Effects of glutathione on waterlogging-induced damage in sesame crop

Sesame (Sesamum indicum) is an important oil crop, occupying the seventh position in the edible oil industry; however, it is relatively sensitive to waterlogging (WL) stress. Reduced glutathione (GSH) is known to have mitigating effects against various abiotic stresses in plants; however, its exploration to improve WL tolerance in sesame is still elusive. In this study, we investigated the multiple effects of exogenously applied GSH in sesame plants subjected to WL for 3 days. Our results showed improvement in growth and biomass production of GSH-sprayed waterlogged sesame when compared with WL-stressed counterpart alone. The improved performance of GSH-sprayed WL-stressed plants was supported by the increased leaf area, the levels of photosynthetic pigments and gas exchange attributes, and chlorophyll fluorescence parameters.
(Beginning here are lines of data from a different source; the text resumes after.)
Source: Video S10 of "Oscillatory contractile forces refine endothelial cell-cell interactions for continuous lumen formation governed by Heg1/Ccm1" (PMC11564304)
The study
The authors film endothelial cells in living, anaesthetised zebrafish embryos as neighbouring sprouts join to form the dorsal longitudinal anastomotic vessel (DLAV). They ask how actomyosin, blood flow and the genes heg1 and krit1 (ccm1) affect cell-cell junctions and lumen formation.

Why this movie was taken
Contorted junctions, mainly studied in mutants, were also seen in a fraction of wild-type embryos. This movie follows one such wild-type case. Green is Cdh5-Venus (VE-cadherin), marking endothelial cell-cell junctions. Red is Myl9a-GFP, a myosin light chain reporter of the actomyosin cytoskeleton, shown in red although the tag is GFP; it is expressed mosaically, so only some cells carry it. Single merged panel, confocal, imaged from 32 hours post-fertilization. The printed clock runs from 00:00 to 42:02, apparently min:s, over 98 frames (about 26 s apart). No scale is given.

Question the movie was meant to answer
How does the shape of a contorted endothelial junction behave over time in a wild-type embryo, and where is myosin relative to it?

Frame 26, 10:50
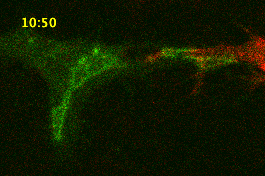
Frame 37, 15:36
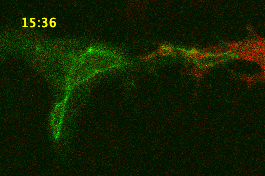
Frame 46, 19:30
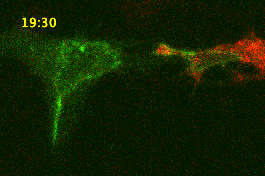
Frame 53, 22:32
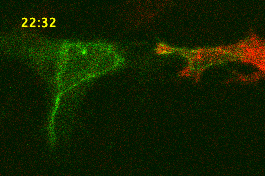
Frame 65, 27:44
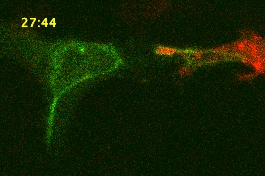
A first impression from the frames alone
The junction corner rises and sharpens together with a broad Myl9a-rich foot, in repeated rounds. Seen: the VE-cadherin corner drops as the foot forms (about 09:32 to 19:30), rises as the foot shrinks (22:32 to 27:44), sharpens as it gathers again (about 30:20 to 32:30) and persists as Myl9a loosens (42:02). It outlives each thin process that grows from it. Known: myosin II can tense junctions, and Myl9a reports myosin location, not force. Inference: a contractile or adhesive patch of cortex may locally deform the junction in slow pulses, so contortion would be a local, reversible mechanical state and not only a mutant defect. The shape left at 42:02 suggests adhesion or slow relaxation may hold it without strong myosin.

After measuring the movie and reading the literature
A junction corner beside a cell foot
In one living zebrafish embryo, a corner in the seal between two vessel cells formed beside a broad foot of one cell and was still partly there when most of the foot had gone, but the two did not move in step, and the corner's largest drop coincided with a jump of the whole picture.

First, what speaks against the finding. Corner and foot change in the claimed direction in 5 of 8 spans by raw height and in 4 of 8 by three other references, about chance. The experiments that would test cause, cutting the foot or inhibiting myosin, cannot be run on a movie, and none of four other movies has the needed labels.

The structure itself is real. At the base of the bridge the Myl9a-positive cell puts out a ventral foot, and the VE-cadherin line bends beside it; the bend survives subtraction of red bleed-through.

The cycle is not. The corner's largest drop occurs in one frame, 45 to 46: 4.3 px against a usual 0.47. In that frame the distant left pocket also changes outline, narrows and shifts. The Myl9a cell's second process stays put, so this is not a rigid shift; refocus, tilt or missing time could do it, and a projection cannot say which.

Elsewhere the corner deepens at 20-28 before most of the foot forms; the foot then grows 81% while the corner rises. At 53-62 both retreat, under every reference: the best case for the first reader. At 90-94 the foot loses 47% while the corner deepens by raw height. The whole-movie correlation near 0.7 vanishes on detrending within each half, although a bridge-top reference brings it back after frame 46. Correlation also missed the paper's known left-loop event, so it is a weak detector.

Foot Myl9a stays below cell-body level, so cytoplasmic thickness can explain it; the left loop, highlighted by the authors, reaches 2.2 times bridge (Fig. 5D).

Persistence is partial. At the end the foot is 1.0 px wide at the test line, while depth is 4.3 against 2.5 px at first and chord depth 7.1 against 4.1. Below the bridge top it is 17.5 against 16.5, within scatter, and foot red has not returned to its starting level.

The source paper already reports reversible wild-type contortion, pulsed junctional myosin and a distal myosin population outside rings; Fig. 7A draws a bent junction straightened by myosin. Earlier work from the group described oscillating junction-based lamellipodia, median 6 min.

Best reading, about 60%: a junction bending with a protruding cell edge, enlarged by a recording break. This is inference. What is left as new is one ventral corner in one contact that may partly outlast its foot. An uninterrupted 3D recording with a volume marker would decide it.

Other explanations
1. A contractile Myl9a patch deforms the junction in slow pulses (the first reader). For: 53-62 under all four references; 82-89 under three of four. Against: 4-5 of 8 spans, no foot-specific enrichment, no force data. About 12%.
2. A junction-based lamellipodium anchors distally and draws the junction out. For: same vessel, median oscillation about 6 min, corner partly outlasting the lobe. Against: those run along the vessel axis, this foot points ventrally, and no distal double junction was resolved. About 15%.
3. Rotation, refocus or missing time only. Explains 45/46; does not explain the deepening at 20-28 or the gradual 53-62 recovery. About 12% as a complete explanation, very likely a contributor. The stationary second process argues against a rigid shift.
4. Bleed-through: real but too weak; the corner survives subtraction. About 1%.

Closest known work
PMC11564304 (source, opened): nearest. Same movie; reversible wild-type contortion, pulsed local Myl9a, distal myosin beside elongating junctions. It does not describe the ventral corner or whether it outlasts the foot.
PMC6119192 (Paatero 2018, opened in part): oscillating junction-based lamellipodia in the DLAV, median 6 min, VE-cadherin anchoring proposed. Same: protrusions that reshape junctions. Differs: along the vessel axis.
PMC11550478 (Yin 2024, passages opened): Myl9a and Rasip1 at patches and rings; a different question.
PMC5738342 and PMC5680264: abstracts only, leads not tests (junction-associated lamellipodia; VE-cadherin tension sensor).
Left as new: only a ventral corner in 1 wild-type contact that partly outlasts its foot.

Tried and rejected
A foot mask starting at the junction edge was rejected, because a deeper corner cuts foot area; replaced by a fixed box normalised to bridge red. First corner tracker jittered; half-maximum contour used, checked by ridge tracker (r = 0.93). Late angles rejected as unstable. Positive control on the left loop: it thins from 11 to 6 px while red rises to 2.2 times bridge, so the known event is visible, but its linear correlation is only 0.18 (p 0.30): correlation failed as a detector, so my near-zero correlations are weak negatives and the span table carries the judgement. My earlier statement that persistence was confirmed was narrowed after four references disagreed. S3 angular test kept only as weak evidence.

Exogenous GSH treatment significantly increased the levels of total soluble sugars and total free amino acids in the leaves of sesame plants for the improvement of water balance under WL conditions. Accumulations of superoxide and hydrogen peroxide, enhancement of malondialdehyde level, and electrolyte leakage in sesame leaves indicated evident oxidative damage induced by WL. On the other hand, exogenous GSH application diminished oxidative stress by enhancing the activities of catalase, ascorbate peroxidase, peroxidase, glutathione peroxidase, and glutathione S-transferase, as well as total flavonoid and GSH levels in the leaf tissues. Furthermore, GSH supplementation to WL plants increased the transcript levels of numerous antioxidant defense-related genes, such as SiCAT1, SiCATX1, SiAPX3, SiPOD40, SiPOD44, SiGPX4, SiPHGPX1, SiGSTU23, and SiGSTU25 in shoots, corresponding to enhanced activities of respective antioxidant enzymes. Our results highlight the potential roles of GSH in modulating adaptive mechanisms of sesame plants for reduction of WL-induced damage, and this GSH-mediated effective strategy could be implemented at the field level to sustain sesame production under WL conditions. •Waterlogging (WL) impeded the growth and survivability of sesame plants.•Reduced glutathione (GSH) improved photosynthetic efficiency and biomass of sesame under WL.•GSH reduced reactive oxygen species accumulation and membrane damage in waterlogged sesame.•GSH increased total soluble sugar and free amino acid contents in sesame under WL.•GSH potentiated antioxidant defense responses to alleviate WL-induced adverse effects in sesame.